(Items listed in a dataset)
◆ ◆ ◆ ◆
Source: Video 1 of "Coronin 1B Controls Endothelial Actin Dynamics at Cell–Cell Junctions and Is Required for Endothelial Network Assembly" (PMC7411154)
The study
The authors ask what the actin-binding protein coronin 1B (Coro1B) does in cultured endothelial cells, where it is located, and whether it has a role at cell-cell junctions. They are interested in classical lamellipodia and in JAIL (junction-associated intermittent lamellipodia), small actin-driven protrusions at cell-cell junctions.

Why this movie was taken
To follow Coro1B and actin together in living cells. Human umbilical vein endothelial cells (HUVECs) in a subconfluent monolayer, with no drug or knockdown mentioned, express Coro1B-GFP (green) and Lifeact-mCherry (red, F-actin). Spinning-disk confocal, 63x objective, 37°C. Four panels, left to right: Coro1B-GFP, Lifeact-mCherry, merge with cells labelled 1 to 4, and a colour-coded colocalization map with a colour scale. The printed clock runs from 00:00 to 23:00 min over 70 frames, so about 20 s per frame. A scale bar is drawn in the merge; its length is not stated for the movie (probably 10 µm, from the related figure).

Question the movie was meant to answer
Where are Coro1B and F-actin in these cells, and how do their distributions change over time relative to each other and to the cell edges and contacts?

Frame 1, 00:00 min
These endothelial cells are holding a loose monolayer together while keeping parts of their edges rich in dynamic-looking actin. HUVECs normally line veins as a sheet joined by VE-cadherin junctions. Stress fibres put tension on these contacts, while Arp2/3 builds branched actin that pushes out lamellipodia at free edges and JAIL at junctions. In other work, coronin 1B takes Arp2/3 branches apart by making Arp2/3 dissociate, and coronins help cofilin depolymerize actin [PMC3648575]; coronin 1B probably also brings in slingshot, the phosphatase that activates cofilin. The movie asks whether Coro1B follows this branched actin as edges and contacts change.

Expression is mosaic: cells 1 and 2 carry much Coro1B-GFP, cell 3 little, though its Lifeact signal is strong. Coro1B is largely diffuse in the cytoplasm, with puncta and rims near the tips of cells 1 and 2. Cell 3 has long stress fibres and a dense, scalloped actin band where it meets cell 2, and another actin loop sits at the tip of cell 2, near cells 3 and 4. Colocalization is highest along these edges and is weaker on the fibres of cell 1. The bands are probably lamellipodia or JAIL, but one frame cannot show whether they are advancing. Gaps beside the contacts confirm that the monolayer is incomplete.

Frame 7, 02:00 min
◆ ◆ ◆ ◆
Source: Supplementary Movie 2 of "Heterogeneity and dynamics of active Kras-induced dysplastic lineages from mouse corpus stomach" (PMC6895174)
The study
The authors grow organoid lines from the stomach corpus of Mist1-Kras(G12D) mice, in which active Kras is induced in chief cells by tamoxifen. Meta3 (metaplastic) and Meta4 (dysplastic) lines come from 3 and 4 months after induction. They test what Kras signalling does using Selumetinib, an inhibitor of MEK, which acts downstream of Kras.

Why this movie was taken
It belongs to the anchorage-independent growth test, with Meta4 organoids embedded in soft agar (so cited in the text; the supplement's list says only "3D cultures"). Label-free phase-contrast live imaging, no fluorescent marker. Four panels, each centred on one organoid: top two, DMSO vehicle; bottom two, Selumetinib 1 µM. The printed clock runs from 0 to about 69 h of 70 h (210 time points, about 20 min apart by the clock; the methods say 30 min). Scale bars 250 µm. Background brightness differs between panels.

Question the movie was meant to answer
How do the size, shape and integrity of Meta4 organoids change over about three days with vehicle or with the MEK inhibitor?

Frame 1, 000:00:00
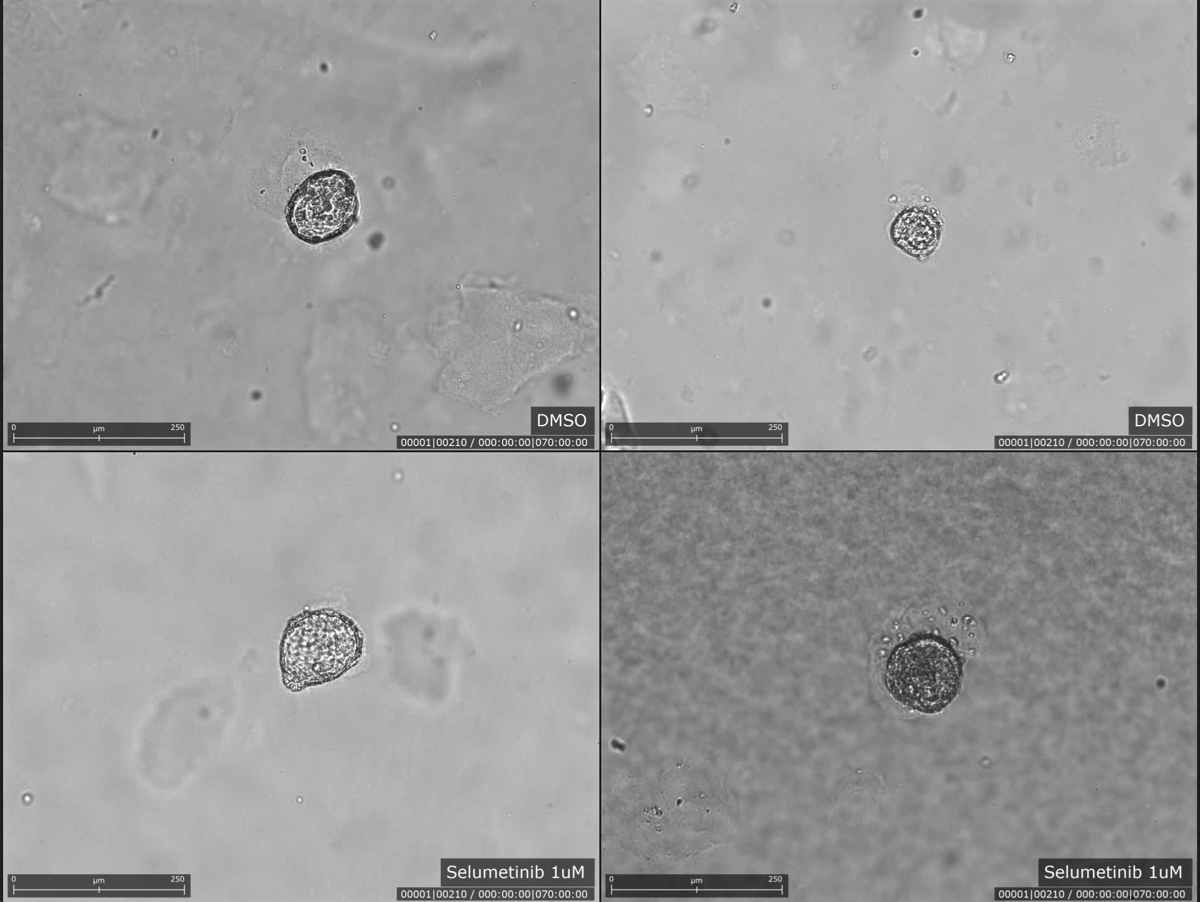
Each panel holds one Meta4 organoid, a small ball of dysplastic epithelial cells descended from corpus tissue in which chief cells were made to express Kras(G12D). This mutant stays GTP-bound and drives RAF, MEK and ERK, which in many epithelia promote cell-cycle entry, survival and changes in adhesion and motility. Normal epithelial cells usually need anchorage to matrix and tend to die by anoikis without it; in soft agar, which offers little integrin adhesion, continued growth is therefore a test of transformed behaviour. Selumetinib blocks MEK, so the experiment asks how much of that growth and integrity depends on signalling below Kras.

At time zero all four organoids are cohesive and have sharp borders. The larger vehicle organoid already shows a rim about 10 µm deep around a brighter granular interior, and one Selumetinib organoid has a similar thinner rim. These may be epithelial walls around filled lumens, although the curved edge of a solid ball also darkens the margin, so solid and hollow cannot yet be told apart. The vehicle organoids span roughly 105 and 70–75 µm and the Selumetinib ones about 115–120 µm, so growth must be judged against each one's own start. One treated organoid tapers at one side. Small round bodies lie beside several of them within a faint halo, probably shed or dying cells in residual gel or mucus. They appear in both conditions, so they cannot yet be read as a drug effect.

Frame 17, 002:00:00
◆ ◆ ◆ ◆
_Problem requirements_
Find how many lines in the records contain the string "Source", then give the number alone.

_The answer_
2